[Data extracted from a collection]

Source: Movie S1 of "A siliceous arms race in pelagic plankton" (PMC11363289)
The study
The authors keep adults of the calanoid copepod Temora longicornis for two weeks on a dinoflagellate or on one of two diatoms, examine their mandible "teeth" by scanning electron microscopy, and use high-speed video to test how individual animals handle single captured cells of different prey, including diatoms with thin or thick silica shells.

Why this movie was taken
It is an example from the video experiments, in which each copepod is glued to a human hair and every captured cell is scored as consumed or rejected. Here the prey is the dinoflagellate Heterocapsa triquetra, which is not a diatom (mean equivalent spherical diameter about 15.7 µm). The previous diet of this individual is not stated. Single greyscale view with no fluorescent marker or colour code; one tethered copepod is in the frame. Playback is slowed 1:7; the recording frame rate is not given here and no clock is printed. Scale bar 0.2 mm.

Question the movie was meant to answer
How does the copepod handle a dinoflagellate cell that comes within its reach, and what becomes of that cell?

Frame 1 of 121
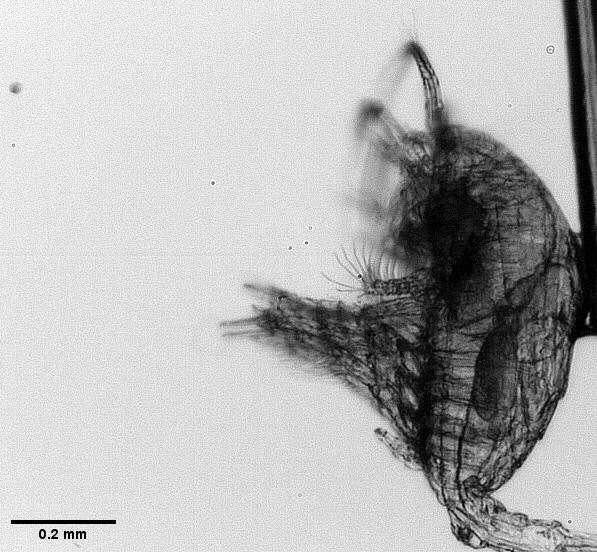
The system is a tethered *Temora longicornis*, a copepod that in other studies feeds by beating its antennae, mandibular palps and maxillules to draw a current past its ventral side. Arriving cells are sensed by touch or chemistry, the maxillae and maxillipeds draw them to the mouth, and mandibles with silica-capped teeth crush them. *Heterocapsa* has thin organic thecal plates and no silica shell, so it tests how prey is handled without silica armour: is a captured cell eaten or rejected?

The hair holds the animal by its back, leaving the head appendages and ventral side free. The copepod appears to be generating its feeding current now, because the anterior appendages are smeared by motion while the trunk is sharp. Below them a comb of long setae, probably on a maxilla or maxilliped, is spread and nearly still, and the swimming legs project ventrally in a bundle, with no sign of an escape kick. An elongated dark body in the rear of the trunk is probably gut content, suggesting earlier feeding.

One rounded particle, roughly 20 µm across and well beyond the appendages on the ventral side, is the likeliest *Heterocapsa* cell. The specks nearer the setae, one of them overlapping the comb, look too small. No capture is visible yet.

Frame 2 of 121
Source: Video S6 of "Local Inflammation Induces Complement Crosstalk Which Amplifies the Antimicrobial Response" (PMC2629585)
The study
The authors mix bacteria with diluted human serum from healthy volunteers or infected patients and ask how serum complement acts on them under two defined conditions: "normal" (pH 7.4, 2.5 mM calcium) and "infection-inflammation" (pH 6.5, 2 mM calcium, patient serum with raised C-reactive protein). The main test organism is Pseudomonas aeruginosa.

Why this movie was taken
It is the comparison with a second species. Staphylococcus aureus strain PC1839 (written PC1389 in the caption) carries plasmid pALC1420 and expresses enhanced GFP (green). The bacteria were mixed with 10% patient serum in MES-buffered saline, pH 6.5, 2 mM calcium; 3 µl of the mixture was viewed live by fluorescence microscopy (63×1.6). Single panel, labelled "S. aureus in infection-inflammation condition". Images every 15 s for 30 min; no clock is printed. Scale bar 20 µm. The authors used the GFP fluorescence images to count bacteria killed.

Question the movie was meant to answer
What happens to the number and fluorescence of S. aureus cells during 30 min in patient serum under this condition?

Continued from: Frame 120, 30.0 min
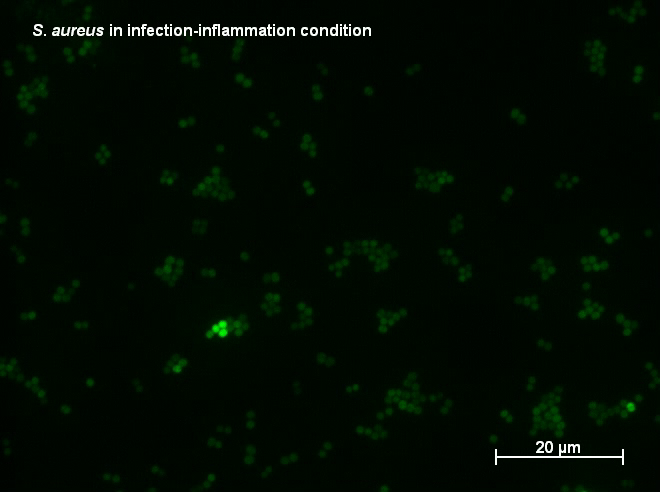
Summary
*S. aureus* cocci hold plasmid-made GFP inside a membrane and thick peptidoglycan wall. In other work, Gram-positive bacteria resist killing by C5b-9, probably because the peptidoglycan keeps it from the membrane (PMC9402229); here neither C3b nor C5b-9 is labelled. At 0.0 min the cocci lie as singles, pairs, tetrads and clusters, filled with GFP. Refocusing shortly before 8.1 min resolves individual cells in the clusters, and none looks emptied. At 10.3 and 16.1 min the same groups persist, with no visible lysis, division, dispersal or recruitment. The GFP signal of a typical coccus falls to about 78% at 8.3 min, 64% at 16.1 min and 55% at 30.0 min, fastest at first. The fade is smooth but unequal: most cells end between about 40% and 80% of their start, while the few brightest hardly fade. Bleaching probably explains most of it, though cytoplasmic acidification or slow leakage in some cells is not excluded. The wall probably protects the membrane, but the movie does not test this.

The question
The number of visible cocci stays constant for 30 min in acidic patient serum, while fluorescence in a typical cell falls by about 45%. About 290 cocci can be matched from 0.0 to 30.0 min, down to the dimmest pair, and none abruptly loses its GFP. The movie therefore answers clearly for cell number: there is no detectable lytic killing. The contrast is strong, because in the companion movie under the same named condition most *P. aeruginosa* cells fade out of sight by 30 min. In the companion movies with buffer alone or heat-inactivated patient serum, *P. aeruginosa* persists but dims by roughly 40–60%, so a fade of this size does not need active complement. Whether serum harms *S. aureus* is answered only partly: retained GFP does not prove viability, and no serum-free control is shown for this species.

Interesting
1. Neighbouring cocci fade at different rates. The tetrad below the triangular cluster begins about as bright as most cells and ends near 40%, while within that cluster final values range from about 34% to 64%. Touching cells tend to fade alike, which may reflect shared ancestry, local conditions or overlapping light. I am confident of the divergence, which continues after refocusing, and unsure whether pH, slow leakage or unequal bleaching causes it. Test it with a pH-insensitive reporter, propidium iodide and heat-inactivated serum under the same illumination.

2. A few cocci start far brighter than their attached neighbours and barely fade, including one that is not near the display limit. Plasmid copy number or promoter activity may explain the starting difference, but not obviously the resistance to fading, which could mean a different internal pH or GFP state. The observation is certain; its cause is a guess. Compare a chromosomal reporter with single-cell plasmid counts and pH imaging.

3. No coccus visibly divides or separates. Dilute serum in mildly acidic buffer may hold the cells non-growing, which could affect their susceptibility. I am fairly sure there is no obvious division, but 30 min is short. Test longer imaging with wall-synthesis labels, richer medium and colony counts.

Task instructions>
Images are to be skipped, and each line above is to be returned exactly.

Result for this task>
Source: Movie S1 of "A siliceous arms race in pelagic plankton" (PMC11363289)
The study
The authors keep adults of the calanoid copepod Temora longicornis for two weeks on a dinoflagellate or on one of two diatoms, examine their mandible "teeth" by scanning electron microscopy, and use high-speed video to test how individual animals handle single captured cells of different prey, including diatoms with thin or thick silica shells.

Why this movie was taken
It is an example from the video experiments, in which each copepod is glued to a human hair and every captured cell is scored as consumed or rejected. Here the prey is the dinoflagellate Heterocapsa triquetra, which is not a diatom (mean equivalent spherical diameter about 15.7 µm). The previous diet of this individual is not stated. Single greyscale view with no fluorescent marker or colour code; one tethered copepod is in the frame. Playback is slowed 1:7; the recording frame rate is not given here and no clock is printed. Scale bar 0.2 mm.

Question the movie was meant to answer
How does the copepod handle a dinoflagellate cell that comes within its reach, and what becomes of that cell?

Frame 1 of 121
The system is a tethered *Temora longicornis*, a copepod that in other studies feeds by beating its antennae, mandibular palps and maxillules to draw a current past its ventral side. Arriving cells are sensed by touch or chemistry, the maxillae and maxillipeds draw them to the mouth, and mandibles with silica-capped teeth crush them. *Heterocapsa* has thin organic thecal plates and no silica shell, so it tests how prey is handled without silica armour: is a captured cell eaten or rejected?

The hair holds the animal by its back, leaving the head appendages and ventral side free. The copepod appears to be generating its feeding current now, because the anterior appendages are smeared by motion while the trunk is sharp. Below them a comb of long setae, probably on a maxilla or maxilliped, is spread and nearly still, and the swimming legs project ventrally in a bundle, with no sign of an escape kick. An elongated dark body in the rear of the trunk is probably gut content, suggesting earlier feeding.

One rounded particle, roughly 20 µm across and well beyond the appendages on the ventral side, is the likeliest *Heterocapsa* cell. The specks nearer the setae, one of them overlapping the comb, look too small. No capture is visible yet.

Frame 2 of 121
Source: Video S6 of "Local Inflammation Induces Complement Crosstalk Which Amplifies the Antimicrobial Response" (PMC2629585)
The study
The authors mix bacteria with diluted human serum from healthy volunteers or infected patients and ask how serum complement acts on them under two defined conditions: "normal" (pH 7.4, 2.5 mM calcium) and "infection-inflammation" (pH 6.5, 2 mM calcium, patient serum with raised C-reactive protein). The main test organism is Pseudomonas aeruginosa.

Why this movie was taken
It is the comparison with a second species. Staphylococcus aureus strain PC1839 (written PC1389 in the caption) carries plasmid pALC1420 and expresses enhanced GFP (green). The bacteria were mixed with 10% patient serum in MES-buffered saline, pH 6.5, 2 mM calcium; 3 µl of the mixture was viewed live by fluorescence microscopy (63×1.6). Single panel, labelled "S. aureus in infection-inflammation condition". Images every 15 s for 30 min; no clock is printed. Scale bar 20 µm. The authors used the GFP fluorescence images to count bacteria killed.

Question the movie was meant to answer
What happens to the number and fluorescence of S. aureus cells during 30 min in patient serum under this condition?

Continued from: Frame 120, 30.0 min
Summary
*S. aureus* cocci hold plasmid-made GFP inside a membrane and thick peptidoglycan wall. In other work, Gram-positive bacteria resist killing by C5b-9, probably because the peptidoglycan keeps it from the membrane (PMC9402229); here neither C3b nor C5b-9 is labelled. At 0.0 min the cocci lie as singles, pairs, tetrads and clusters, filled with GFP. Refocusing shortly before 8.1 min resolves individual cells in the clusters, and none looks emptied. At 10.3 and 16.1 min the same groups persist, with no visible lysis, division, dispersal or recruitment. The GFP signal of a typical coccus falls to about 78% at 8.3 min, 64% at 16.1 min and 55% at 30.0 min, fastest at first. The fade is smooth but unequal: most cells end between about 40% and 80% of their start, while the few brightest hardly fade. Bleaching probably explains most of it, though cytoplasmic acidification or slow leakage in some cells is not excluded. The wall probably protects the membrane, but the movie does not test this.

The question
The number of visible cocci stays constant for 30 min in acidic patient serum, while fluorescence in a typical cell falls by about 45%. About 290 cocci can be matched from 0.0 to 30.0 min, down to the dimmest pair, and none abruptly loses its GFP. The movie therefore answers clearly for cell number: there is no detectable lytic killing. The contrast is strong, because in the companion movie under the same named condition most *P. aeruginosa* cells fade out of sight by 30 min. In the companion movies with buffer alone or heat-inactivated patient serum, *P. aeruginosa* persists but dims by roughly 40–60%, so a fade of this size does not need active complement. Whether serum harms *S. aureus* is answered only partly: retained GFP does not prove viability, and no serum-free control is shown for this species.

Interesting
1. Neighbouring cocci fade at different rates. The tetrad below the triangular cluster begins about as bright as most cells and ends near 40%, while within that cluster final values range from about 34% to 64%. Touching cells tend to fade alike, which may reflect shared ancestry, local conditions or overlapping light. I am confident of the divergence, which continues after refocusing, and unsure whether pH, slow leakage or unequal bleaching causes it. Test it with a pH-insensitive reporter, propidium iodide and heat-inactivated serum under the same illumination.

2. A few cocci start far brighter than their attached neighbours and barely fade, including one that is not near the display limit. Plasmid copy number or promoter activity may explain the starting difference, but not obviously the resistance to fading, which could mean a different internal pH or GFP state. The observation is certain; its cause is a guess. Compare a chromosomal reporter with single-cell plasmid counts and pH imaging.

3. No coccus visibly divides or separates. Dilute serum in mildly acidic buffer may hold the cells non-growing, which could affect their susceptibility. I am fairly sure there is no obvious division, but 30 min is short. Test longer imaging with wall-synthesis labels, richer medium and colony counts.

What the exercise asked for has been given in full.